Key events of pancreas formation are triggered in gut endoderm by ectopic expression of pancreatic regulatory genes.

The mechanisms by which the epithelium of the digestive tract and its associated glands are specified are largely unknown. One clue is that several transcription factors are expressed in specific regions of the endoderm prior to and during organogenesis. Pdx-1, for example, is expressed in the duodenum and pancreas and Pdx-1 inactivation results in an arrest of pancreatic development after buds formation. Similarly, ngn3 is transiently expressed in the developing pancreas and a knockout results in the absence of endocrine cells. This paper focuses on the question of whether these and other transcription factors, known to be necessary for pancreatic development, are also sufficient to drive a program of pancreatic organogenesis. Using in ovo electroporation of chick embryos, we show that ectopic expression of Pdx-1 or ngn3 causes cells to bud out of the epithelium like pancreatic progenitors.
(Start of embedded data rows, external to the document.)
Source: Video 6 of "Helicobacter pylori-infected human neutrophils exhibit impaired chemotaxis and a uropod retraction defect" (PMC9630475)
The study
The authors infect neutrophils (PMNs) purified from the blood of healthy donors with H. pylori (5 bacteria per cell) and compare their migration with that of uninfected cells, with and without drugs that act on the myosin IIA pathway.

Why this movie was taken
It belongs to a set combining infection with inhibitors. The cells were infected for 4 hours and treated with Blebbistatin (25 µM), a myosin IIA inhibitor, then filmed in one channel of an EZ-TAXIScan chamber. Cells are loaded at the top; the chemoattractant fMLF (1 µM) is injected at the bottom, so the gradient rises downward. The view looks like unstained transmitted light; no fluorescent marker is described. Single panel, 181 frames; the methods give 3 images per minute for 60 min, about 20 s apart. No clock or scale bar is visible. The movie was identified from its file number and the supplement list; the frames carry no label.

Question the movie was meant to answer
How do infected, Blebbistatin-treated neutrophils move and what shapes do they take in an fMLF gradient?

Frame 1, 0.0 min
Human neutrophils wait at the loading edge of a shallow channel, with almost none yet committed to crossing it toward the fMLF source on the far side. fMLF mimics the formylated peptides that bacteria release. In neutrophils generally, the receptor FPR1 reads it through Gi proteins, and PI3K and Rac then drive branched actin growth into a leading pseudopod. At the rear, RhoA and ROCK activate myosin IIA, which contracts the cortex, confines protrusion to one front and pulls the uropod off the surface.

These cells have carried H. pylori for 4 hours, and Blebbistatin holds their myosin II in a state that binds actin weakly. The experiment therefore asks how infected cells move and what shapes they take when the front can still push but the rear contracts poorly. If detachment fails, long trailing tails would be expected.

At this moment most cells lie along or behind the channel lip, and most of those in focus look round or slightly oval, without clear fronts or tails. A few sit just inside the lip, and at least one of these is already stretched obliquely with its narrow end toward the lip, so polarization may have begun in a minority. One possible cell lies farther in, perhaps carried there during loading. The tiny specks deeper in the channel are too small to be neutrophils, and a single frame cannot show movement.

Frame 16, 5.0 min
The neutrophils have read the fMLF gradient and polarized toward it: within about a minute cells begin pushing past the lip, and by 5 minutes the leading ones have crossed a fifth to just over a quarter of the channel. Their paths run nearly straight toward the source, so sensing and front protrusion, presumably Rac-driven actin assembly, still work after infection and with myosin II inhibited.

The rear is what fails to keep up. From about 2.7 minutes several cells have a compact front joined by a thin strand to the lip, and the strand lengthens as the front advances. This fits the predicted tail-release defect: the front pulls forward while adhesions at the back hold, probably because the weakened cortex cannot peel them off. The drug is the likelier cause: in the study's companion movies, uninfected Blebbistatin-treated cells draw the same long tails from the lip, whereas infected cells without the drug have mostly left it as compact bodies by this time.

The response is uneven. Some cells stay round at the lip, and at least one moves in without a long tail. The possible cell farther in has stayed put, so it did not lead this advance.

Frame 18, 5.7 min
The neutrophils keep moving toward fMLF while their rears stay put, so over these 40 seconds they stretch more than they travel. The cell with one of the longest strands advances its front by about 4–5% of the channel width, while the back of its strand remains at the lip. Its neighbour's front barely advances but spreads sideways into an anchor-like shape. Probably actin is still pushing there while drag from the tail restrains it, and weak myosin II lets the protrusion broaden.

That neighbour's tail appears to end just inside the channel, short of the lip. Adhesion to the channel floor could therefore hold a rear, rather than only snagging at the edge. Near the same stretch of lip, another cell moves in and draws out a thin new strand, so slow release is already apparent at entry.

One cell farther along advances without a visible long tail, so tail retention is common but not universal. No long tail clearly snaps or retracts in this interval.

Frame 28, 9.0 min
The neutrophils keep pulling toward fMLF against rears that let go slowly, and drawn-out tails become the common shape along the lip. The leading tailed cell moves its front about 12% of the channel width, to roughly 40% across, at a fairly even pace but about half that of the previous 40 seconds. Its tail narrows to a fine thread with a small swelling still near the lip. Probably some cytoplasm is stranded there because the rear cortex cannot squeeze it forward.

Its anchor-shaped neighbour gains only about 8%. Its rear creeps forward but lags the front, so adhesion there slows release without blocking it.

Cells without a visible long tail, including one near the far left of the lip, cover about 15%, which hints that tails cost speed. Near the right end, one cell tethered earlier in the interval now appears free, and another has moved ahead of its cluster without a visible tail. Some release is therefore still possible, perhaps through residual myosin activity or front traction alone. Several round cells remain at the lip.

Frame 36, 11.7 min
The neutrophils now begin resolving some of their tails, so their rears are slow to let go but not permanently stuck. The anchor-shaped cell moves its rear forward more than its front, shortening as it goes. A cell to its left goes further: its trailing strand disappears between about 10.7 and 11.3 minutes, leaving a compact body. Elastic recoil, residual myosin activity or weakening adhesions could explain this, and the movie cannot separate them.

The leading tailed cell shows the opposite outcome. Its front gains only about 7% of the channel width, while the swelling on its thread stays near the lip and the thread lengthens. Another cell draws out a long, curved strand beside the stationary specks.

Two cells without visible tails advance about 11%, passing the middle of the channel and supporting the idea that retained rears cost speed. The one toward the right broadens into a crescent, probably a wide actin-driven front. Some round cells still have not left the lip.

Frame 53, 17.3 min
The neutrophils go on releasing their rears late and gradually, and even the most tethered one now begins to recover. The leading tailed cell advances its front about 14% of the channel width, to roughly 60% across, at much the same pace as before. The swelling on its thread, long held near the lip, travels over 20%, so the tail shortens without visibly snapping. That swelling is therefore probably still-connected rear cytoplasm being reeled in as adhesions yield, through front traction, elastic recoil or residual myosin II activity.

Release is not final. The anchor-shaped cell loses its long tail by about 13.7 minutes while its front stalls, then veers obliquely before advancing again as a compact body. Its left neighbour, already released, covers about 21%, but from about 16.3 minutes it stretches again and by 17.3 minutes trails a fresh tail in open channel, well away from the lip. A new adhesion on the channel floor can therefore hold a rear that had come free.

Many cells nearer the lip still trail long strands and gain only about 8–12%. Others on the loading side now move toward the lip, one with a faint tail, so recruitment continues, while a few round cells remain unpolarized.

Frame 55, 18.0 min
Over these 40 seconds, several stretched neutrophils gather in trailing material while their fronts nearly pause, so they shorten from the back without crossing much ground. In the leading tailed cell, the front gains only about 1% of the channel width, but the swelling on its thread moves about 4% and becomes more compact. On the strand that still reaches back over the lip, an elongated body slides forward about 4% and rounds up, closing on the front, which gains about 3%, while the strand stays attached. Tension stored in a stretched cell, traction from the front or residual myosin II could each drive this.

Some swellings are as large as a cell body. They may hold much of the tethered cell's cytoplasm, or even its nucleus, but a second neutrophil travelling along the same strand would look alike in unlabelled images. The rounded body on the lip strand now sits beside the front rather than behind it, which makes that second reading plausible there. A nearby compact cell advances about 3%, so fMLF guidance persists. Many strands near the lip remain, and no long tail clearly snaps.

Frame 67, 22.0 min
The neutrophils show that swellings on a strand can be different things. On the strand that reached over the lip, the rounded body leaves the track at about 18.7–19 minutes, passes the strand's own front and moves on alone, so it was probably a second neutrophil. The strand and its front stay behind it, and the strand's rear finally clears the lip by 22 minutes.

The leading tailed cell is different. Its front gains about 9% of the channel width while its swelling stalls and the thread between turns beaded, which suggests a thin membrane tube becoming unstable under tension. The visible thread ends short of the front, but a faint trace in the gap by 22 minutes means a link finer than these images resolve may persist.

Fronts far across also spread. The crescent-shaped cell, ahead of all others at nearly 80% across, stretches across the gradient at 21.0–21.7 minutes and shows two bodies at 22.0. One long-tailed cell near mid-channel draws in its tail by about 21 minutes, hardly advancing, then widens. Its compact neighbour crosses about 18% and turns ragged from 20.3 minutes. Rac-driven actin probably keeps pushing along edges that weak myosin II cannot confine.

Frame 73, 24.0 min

The Pdx-1-expressing cells extinguish markers for other nonpancreatic regions of the endoderm and initiate, but do not complete, pancreatic cytodifferentiation. Ectopic expression of ngn3 is sufficient to turn endodermal cells of any region into endocrine cells that form islets expressing glucagon and somatostatin in the mesenchyme. The results suggest that simple gene combinations could be used in stem cells to achieve specific endodermal tissue differentiation.